Minibatch learning and variations of Gradient Descent

Minibatch learning in neural networks is akin to dancers learning a complex routine by breaking it down into smaller, manageable sections. This approach allows both the dancers and the neural network to focus on incremental improvement, receiving frequent feedback, and gradually mastering the task through repeated practice.

Just as the routine for dancers is divided into smaller sections to practice each section separately, the training data is divided into smaller subsets of the dataset, i.e., the mini batches.

By dividing, the dancers focus on perfecting one section at a time, the network trains on one minibatch at a time, updating its weights after each minibatch rather than waiting to process the entire dataset. This can lead to faster convergence.

Once all sections are practiced and perfected, the dancers combine them to perform the entire routine, continuously refining their performance. Similarly, after training on all minibatches (completing one epoch), the network has effectively seen the entire dataset. This process is repeated over multiple epochs to further refine the model.

A common batch size in training neural networks is 32 or 64. Batch sizes are often powers of 2 (such as 32 or 64) because computers think in binary, not decimal.

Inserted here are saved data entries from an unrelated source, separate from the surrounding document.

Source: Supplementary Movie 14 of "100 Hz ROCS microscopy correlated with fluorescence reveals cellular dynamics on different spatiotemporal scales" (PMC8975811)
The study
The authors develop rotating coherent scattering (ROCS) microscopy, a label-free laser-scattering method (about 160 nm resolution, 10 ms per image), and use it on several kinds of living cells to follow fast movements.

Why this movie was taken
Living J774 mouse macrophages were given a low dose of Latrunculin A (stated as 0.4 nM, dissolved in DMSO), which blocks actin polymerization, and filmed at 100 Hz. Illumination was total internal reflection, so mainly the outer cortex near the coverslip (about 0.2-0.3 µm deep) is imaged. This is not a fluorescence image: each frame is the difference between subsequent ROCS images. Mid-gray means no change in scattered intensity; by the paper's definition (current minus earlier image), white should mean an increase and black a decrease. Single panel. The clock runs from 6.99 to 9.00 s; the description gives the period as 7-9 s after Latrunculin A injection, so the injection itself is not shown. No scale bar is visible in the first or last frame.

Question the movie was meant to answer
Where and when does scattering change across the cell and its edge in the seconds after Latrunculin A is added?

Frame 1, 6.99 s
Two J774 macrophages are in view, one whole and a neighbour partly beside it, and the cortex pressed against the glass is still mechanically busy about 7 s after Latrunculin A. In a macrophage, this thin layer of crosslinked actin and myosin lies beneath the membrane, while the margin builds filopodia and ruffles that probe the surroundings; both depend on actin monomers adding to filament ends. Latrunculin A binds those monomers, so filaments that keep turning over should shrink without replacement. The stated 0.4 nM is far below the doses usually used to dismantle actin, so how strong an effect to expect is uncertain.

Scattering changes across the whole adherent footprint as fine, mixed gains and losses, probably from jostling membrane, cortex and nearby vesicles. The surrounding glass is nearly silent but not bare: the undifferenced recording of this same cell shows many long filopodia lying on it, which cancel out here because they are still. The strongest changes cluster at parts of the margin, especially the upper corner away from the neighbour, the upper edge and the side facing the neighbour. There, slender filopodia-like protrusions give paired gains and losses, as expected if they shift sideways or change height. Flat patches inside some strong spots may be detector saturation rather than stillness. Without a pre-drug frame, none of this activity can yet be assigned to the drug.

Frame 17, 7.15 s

Variants of Gradient Descent

Before continuing, one can review the basics of Gradient Descent. The following are some popular variants of Gradient Descent

Batch Gradient Descent

  • Description: Uses the entire dataset to compute the gradient at each step.
  • Pros: Converges to the global minimum for convex functions.
  • Cons: Computationally expensive for large datasets.

Stochastic Gradient Descent (SGD)

  • Description: Stochastic Gradient Descent (SGD) uses one randomly chosen data point (or a few data points) to compute the gradient at each step. This means more updates, i.e., faster. However, it’s like climbing down a mountain, looking only at your steps, not the scene around you. So, the steps can be noisy and may zigzag, not always taking you smoothly downhill.
  • Pros: Faster and can escape local minima due to its noisy updates.
  • Cons: Noisy updates can cause the loss function to fluctuate.

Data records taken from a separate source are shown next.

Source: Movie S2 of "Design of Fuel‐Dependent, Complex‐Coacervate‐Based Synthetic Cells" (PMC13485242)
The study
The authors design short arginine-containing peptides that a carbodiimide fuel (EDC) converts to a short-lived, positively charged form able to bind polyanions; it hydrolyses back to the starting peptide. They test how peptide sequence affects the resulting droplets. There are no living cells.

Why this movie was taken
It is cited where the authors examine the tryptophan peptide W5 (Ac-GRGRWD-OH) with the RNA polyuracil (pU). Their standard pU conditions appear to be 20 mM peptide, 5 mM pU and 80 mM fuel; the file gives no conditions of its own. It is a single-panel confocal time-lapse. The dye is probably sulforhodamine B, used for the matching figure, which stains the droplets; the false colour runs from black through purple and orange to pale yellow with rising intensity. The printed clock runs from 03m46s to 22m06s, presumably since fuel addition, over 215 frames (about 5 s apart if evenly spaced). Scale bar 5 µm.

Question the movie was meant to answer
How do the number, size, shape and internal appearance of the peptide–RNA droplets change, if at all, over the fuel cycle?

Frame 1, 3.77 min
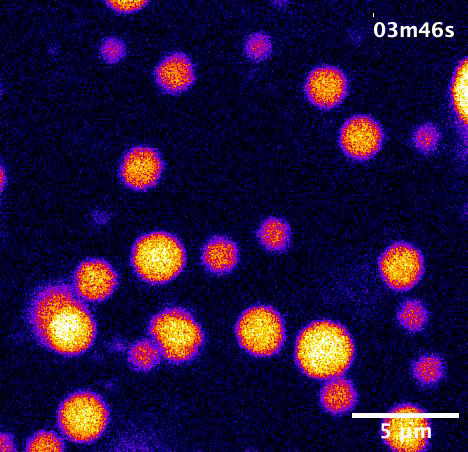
This is a cell-free model of a membraneless compartment. The W5 peptide carries two arginines, balanced at rest by the two carboxylates of its terminal aspartate. In related chemistry, EDC closes such an aspartate into a cyclic anhydride, which removes both negative charges and leaves the peptide at about +2. It can then bridge the phosphates of polyuracil, and peptide and RNA separate together from solution as a complex coacervate. Tryptophan probably adds stacking and cation–π contacts. Water hydrolyses the anhydride, so droplets should persist only while fuel keeps pace with deactivation. The movie tests how they grow, fuse, reorganise or dissolve as that balance shifts.

At 3 min 46 s the system is already phase-separated, which suggests that activation has outpaced hydrolysis. The droplets, about 1–3 µm across, hold far more of the dye, probably sulforhodamine B, than the dark surroundings. Most have round outlines, as expected of a liquid with surface tension, and their interiors show no resolved vacuoles or solid cores. Several touch, and one pair overlaps; this could be early fusion or one droplet lying above another. Smaller droplets look dimmer, perhaps because the optical section catches less of them, so brightness alone does not show a different composition.

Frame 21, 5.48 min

Mini-batch Gradient Descent

  • Description: Uses a small random subset (mini-batch) of the dataset to compute the gradient at each step.
  • Pros: Balances the efficiency of batch gradient descent and the robustness of SGD.
  • Cons: Requires tuning of the mini-batch size.

Example codes for training with mini-batch in PyTorch

Start by importing necessary modules from PyTorch.

import torch
import torch.nn as nn
import torch.optim as optim
from torch.utils.data import TensorDataset, DataLoader

Create some toy data. Here, x is a tensor of 100 samples, where each sample is a 10-dimensional feature vector, and y is a tensor of 100 target values.

# Toy data
x = torch.randn(100, 10)  # 100 samples, 10 features each
y = torch.randn(100, 1)  # 100 targets

Wrap the data in a Dataset and DataLoader for minibatch training. The DataLoader will allow us to iterate over the dataset in minibatches of size 20.

# Wrap in a Dataset and DataLoader for minibatch training
dataset = TensorDataset(x, y)
data_loader = DataLoader(dataset, batch_size=20)  # Minibatch size of 20

Define a simple model. For this example, we use a feed-forward neural network with a single hidden layer of size 5 and ReLU activation.

# Define a simple model
model = nn.Sequential(
    nn.Linear(10, 5),
    nn.ReLU(),
    nn.Linear(5, 1)
)

Define the loss function as mean squared error, which is a common choice for regression tasks, and an optimizer, in this case, Stochastic Gradient Descent (SGD).

# Define loss function and optimizer
criterion = nn.MSELoss()
optimizer = optim.SGD(model.parameters(), lr=0.01)

Lastly, define the training loop. For each epoch (a full pass over the dataset), iterate over the DataLoader, which yields minibatches of inputs and targets. For each minibatch, perform the forward pass, compute the loss, perform backpropagation to compute gradients, and update the model’s parameters. The loss for the last minibatch of each epoch is printed out.

# Training loop
for epoch in range(50):
    for batch_x, batch_y in data_loader:
        optimizer.zero_grad()
        outputs = model(batch_x)
        loss = criterion(outputs, batch_y)
        loss.backward()
        optimizer.step()

    print(f'Epoch {epoch+1}, Loss: {loss.item()}')

This is a simple example of minibatch training in PyTorch. Most deep learning experiments use this kind of setup where the model is trained on minibatches of data rather than on one sample at a time or on the entire dataset at once.